If the create parameter is set, the path to this filename is created.

The result is a string or None on failure.

Display a message in the log window, in graphical mode, or in the console output if none.

The type of the message has to be a LogMessageType value.

The only difference with the main log_message() function is that messages are automatically prefixed with the plugin name here.

Dedicated configuration for the plugin.

The value is a GenConfig instance or None if the configuration is not yet created.

As configuration storage path depends on the plugin name, all plugin properties have to get fully loaded by the core before the configuration can be setup.automatically

Filename of the plugin.

Interface exported by the plugin..

This property is a StructObject instance.

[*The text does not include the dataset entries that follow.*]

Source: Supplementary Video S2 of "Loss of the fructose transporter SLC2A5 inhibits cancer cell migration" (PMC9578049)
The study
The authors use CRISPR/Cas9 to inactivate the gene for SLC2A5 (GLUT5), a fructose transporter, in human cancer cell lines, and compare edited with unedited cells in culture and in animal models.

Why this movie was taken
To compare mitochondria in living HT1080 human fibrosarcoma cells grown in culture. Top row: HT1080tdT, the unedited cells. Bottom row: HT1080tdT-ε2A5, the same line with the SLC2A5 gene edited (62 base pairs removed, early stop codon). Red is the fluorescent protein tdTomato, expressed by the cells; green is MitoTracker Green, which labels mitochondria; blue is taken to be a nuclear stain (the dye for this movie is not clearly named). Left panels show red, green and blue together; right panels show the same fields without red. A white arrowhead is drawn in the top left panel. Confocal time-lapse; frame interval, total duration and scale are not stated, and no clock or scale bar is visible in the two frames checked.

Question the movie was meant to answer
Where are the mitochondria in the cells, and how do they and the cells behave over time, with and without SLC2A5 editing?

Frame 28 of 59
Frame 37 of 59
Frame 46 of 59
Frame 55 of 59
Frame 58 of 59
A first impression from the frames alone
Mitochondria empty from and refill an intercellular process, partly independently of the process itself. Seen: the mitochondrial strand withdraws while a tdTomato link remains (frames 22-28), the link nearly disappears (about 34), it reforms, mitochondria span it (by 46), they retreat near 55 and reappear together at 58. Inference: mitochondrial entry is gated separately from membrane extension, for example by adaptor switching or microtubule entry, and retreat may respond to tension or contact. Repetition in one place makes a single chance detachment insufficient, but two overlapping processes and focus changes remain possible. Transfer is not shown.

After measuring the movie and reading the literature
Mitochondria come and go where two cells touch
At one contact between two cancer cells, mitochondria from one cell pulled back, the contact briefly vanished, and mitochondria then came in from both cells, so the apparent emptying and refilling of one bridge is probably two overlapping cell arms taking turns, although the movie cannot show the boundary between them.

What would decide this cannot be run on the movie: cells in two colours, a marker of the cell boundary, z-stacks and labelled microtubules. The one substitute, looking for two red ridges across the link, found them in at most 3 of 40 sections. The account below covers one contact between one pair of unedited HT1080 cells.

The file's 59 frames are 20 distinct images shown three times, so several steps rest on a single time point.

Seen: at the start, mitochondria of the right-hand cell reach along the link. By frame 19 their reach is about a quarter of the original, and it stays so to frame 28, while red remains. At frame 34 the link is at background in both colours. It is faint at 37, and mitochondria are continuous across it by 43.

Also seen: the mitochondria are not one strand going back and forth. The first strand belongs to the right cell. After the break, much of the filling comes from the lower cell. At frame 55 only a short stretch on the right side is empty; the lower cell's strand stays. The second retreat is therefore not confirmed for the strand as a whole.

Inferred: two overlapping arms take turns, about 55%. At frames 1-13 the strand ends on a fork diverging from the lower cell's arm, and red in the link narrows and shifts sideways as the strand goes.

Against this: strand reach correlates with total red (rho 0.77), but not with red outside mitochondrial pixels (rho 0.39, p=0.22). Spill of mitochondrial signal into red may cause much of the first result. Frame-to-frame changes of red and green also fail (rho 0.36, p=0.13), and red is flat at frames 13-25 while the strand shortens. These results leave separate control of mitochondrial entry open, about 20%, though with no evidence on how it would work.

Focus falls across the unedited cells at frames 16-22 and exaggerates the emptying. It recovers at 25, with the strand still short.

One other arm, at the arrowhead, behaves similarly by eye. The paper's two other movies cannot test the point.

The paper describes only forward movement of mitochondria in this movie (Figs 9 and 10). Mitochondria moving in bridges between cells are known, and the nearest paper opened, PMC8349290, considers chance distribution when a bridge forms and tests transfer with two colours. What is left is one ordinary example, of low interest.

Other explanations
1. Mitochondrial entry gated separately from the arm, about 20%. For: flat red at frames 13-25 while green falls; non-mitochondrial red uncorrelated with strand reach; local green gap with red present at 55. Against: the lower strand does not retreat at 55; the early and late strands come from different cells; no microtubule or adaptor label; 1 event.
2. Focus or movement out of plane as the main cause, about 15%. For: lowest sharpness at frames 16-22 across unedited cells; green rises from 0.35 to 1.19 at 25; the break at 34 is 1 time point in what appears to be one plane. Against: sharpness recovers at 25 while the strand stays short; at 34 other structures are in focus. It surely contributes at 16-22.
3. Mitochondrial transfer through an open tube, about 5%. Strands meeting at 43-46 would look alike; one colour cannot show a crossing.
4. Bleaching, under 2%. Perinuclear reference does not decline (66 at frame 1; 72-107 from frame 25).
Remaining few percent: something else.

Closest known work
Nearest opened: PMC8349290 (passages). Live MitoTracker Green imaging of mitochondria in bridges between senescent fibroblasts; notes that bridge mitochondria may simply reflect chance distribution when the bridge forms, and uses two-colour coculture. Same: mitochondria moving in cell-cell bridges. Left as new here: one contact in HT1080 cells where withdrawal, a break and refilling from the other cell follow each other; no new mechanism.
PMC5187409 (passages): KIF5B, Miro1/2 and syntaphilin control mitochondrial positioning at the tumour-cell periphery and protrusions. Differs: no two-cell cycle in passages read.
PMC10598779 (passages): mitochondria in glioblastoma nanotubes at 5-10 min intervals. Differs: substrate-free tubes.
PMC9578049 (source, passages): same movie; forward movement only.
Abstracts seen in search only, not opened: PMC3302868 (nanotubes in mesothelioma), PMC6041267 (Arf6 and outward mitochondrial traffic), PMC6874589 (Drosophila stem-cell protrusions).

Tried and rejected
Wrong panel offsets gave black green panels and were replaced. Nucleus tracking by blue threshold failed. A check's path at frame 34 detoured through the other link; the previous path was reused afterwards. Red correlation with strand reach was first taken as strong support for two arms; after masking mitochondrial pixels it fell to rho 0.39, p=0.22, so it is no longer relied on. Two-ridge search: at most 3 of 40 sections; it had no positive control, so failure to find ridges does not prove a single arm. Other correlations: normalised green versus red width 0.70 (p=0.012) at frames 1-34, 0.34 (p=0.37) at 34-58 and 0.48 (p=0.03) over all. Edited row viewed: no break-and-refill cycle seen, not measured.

The provided information is composed of the following properties :

• gtp_name;
• name;
• desc;
• version;
• url;
• container;
• required;
• actions.

The gtp_name value may be None for non-native plugin. All other fields carry a string value except:

• container: a boolean status indicating if the plugin can embed other plugins;
• required: a tuple of depedencies names;
• actions: a tuple of available features from the plugin coded as PluginAction values.

Raw module name of the plugin.

Features with which plugins can extend the core of Chrysalide.